(Task material begins)

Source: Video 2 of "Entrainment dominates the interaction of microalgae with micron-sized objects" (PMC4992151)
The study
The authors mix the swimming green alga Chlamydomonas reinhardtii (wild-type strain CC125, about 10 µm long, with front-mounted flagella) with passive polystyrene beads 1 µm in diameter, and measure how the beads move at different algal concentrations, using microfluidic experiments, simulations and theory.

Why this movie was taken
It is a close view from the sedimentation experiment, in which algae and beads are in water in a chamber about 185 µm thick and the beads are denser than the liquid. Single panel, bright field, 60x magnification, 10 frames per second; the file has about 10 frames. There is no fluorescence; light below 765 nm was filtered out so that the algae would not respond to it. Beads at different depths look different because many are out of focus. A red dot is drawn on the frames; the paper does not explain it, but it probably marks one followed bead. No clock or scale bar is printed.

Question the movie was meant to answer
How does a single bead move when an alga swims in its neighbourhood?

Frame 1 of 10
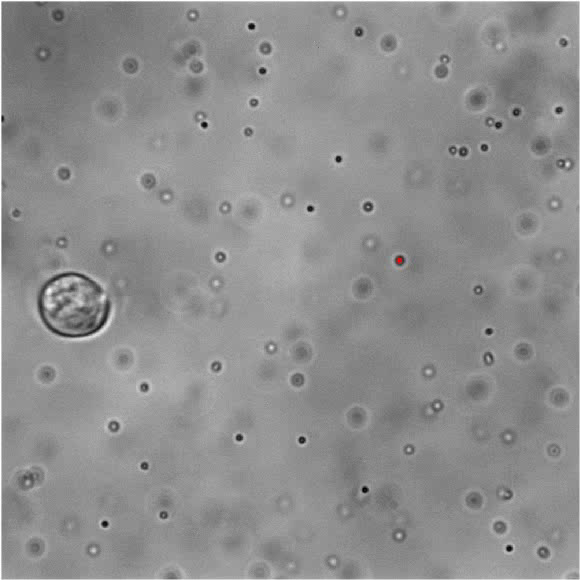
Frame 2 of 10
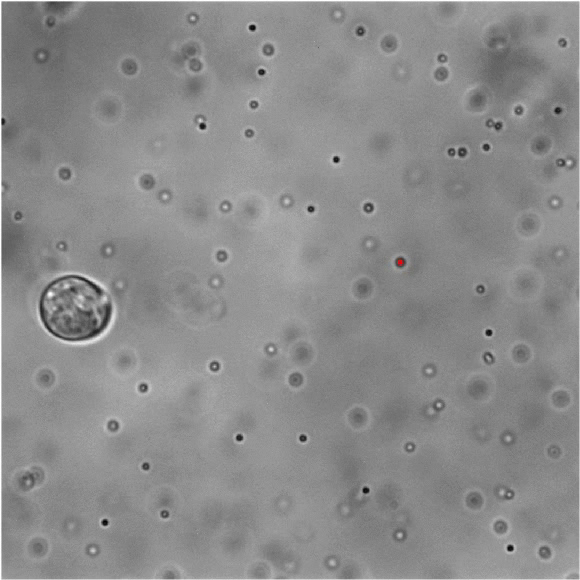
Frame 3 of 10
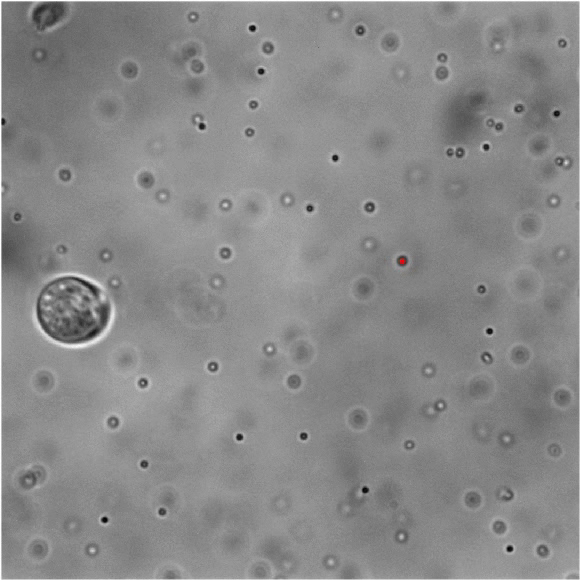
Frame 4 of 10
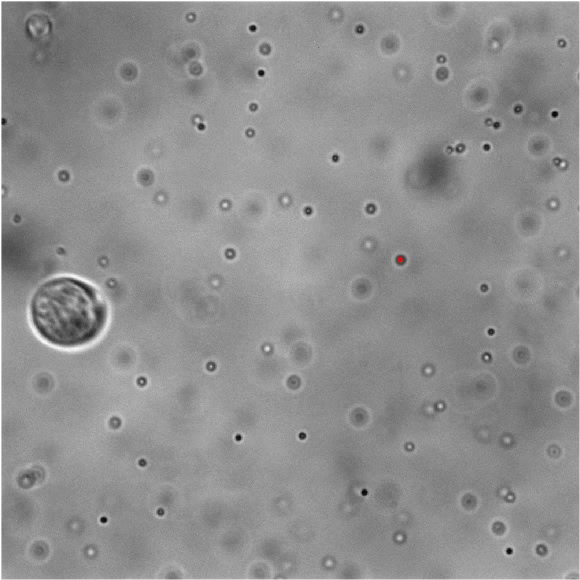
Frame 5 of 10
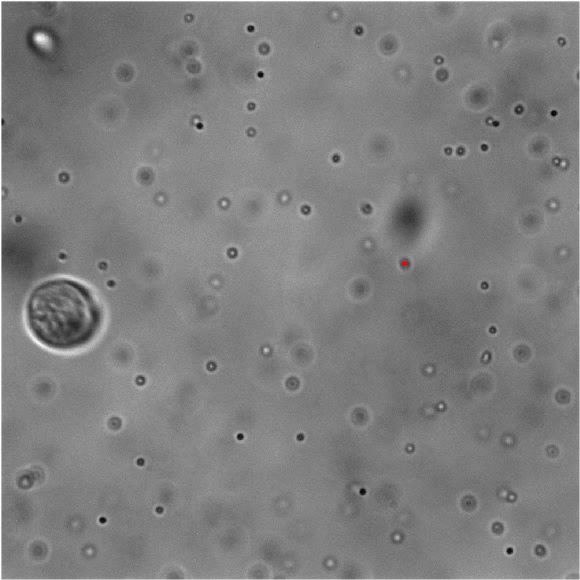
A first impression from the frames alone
Beads around the apparently resting alga move coherently: two converge and change focus together, and all reverse direction when the cell does. Seen: the two flank beads start roughly half a cell diameter apart, close steadily in nearly every frame and end overlapping. Both sharpen through about frames 5-7, then blur together. The bead above the cell creeps the same way as the drifting cell until frame 7. When the cell turns back in frames 8-10, these beads also shift back. Distant beads only jiggle. Known: independent Brownian beads should not show a monotonic approach, shared focus change and shared reversal. Inference: the cell is embedded in a lasting three-dimensional local flow long before its obvious late movement. It may be beating flagella while held or pointing along the viewing axis, or be moved by the neighbouring shadowed alga. Invisible tethers such as flagella or mucilage could also link beads and cell. This weakens the reading of a simply passive cell.

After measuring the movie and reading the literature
A slow alga's surrounding water carries beads along
In one short clip, tiny beads beside a large, apparently resting alga shift, change focus and mostly turn when the cell does while distant beads only jiggle, so the water around that cell is moving; what drives it cannot be told from ten frames.

What could not be tested comes first. There is one slow cell in one ten-frame movie, and neither of the two other movies opened shows a comparable group of beads. Depth, flagella and the driver of the motion are not resolved.

Within that limit, the first reader saw something real. The two flank beads start 37 px apart, half a cell diameter, and are 15 px apart by frame 7. None of 105 far pairs closes by even 15 px, and the strongest closing is 10.6 px. This pair was noticed because it converges, and only 2 of 7 close pairs near the cell exceed the controls, so convergence is not general. Displacement is the stronger evidence: 4 of 7 near beads in frames 1-7, and 5 of 7 in frames 7-10, move further than all 59 distant beads, and the difference survives leaving out the flank pair. Focus changes are also larger near the cell (p=0.0002), while the field drifts at most 0.2 px.

The statement that all beads reverse with the cell is too wide. Four of seven reverse, one of them only in the last frame; the lower flank bead turns by 52 degrees. The cell itself turns by 97 degrees rather than reversing. The flank beads appear to pass through focus and continue, so depth motion probably does not reverse. In frames 1-7, direction agreement between beads and cell is no better than chance.

The cell is therefore not at rest, and its surrounding water moves. Late motion along the cell's path is 24 px within 80 px, 9 px at 80-130 px and none beyond. A dragged-sphere flow predicts the right amplitude, but its fit is only moderately above chance early and no better than a uniform shift late. Weak swimming of the cell, or pushing by the alga whose shadow overlaps it in frames 8-10, remain about equally possible. Tethers are less likely, although early cell-to-bead distances stay within 7.5 px.

The paper already states that algae within about 25 um move beads by their flow in loops, and plots one. Figures on the sedimentation experiment show densities and diffusivities, not tracks near a cell. Chlamydomonas flow fields are published (PMC8758135). This is one more example of a known effect, useful mainly as a caution that a cell which looks parked may still be moving its surroundings.

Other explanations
Neighbour alga drives cell and beads, alone or with the cell (~40%): its shadow is visible from frame 2, darkens, moves from x~25 to x~61 px and overlaps the cell in frames 8-10, when cell and beads turn. A free point-force source fits better off the cell (R2 .85, .89) than on it (.66, .75), which counts against the cell alone, but the best place jumps between intervals and the fit is underdetermined.
Tethers (flagella, mucilage) (~8%): for, cell-to-bead distance changes by at most 7.5 px in frames 1-7 (7 of 7 beads); against, it changes by -25 (D) and +23 px (G) later, B-C spacing shrinks, beads on several sides take part, no thread is seen. Not excluded for A, B, C.
Passive sinking dragging beads (~5% as sole cause): Stokes estimate ~5 um/s suits the early focus change (inference), but gravity along the view cannot give sideways drift or the late turn.
Brownian chance (<2%) for displacement size; chance is not excluded for step-by-step coherence in frames 1-7.
Stage or focal drift (<2%).
Bulk convection (<3%): effect is local; authors report none.

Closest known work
Nearest: PMC4992151 (source, opened): algal flow moves 1 um beads within ~25 um in loop-like paths. Same: beads moved without contact, partly returning. Different: single beads and passing algae, not several beads round one slow cell. PMC8758135 (opened, keyword passages): tracer flow round Chlamydomonas with puller inflow along the axis, ejection sideways, lateral vortices, stagnation point; different: planar, confined swimmers, 200 nm tracers. It cites Drescher 2010 and Guasto 2010 (not opened). Left as new: only this single example of a slow cell with co-moving neighbours. Eight searches of open titles and abstracts found no report of it, which is weak evidence.

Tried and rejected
Stage drift and focal drift rejected. Negative or indecisive: direction coherence of the seven near beads in frames 1-7 is 0.29, inside the far local 95% level of 0.48; in 7-10 it is 0.88, above the 95% level 0.75 but below the far maximum 0.93. Step cosine in frames 1-7 overlaps controls. Only 2 of 7 close near pairs converge beyond controls. Sphere model no better than uniform shift in 7-10 and between 95% and 99% null in 1-7. Point-force localisation underdetermined. First cell segmentation unstable, replaced by circle fit. Movie 3 tracking gave an unreliable cell position, not used. Positive control: the marked entrained bead shows as a large shift.

(Task material ends)

• What to do:
Repeat word for word the lines above, from the first entry through the line containing "Frame 4 of 10", with both ends kept and the pictures dropped.

• Task response:
Source: Video 2 of "Entrainment dominates the interaction of microalgae with micron-sized objects" (PMC4992151)
The study
The authors mix the swimming green alga Chlamydomonas reinhardtii (wild-type strain CC125, about 10 µm long, with front-mounted flagella) with passive polystyrene beads 1 µm in diameter, and measure how the beads move at different algal concentrations, using microfluidic experiments, simulations and theory.

Why this movie was taken
It is a close view from the sedimentation experiment, in which algae and beads are in water in a chamber about 185 µm thick and the beads are denser than the liquid. Single panel, bright field, 60x magnification, 10 frames per second; the file has about 10 frames. There is no fluorescence; light below 765 nm was filtered out so that the algae would not respond to it. Beads at different depths look different because many are out of focus. A red dot is drawn on the frames; the paper does not explain it, but it probably marks one followed bead. No clock or scale bar is printed.

Question the movie was meant to answer
How does a single bead move when an alga swims in its neighbourhood?

Frame 1 of 10
Frame 2 of 10
Frame 3 of 10
Frame 4 of 10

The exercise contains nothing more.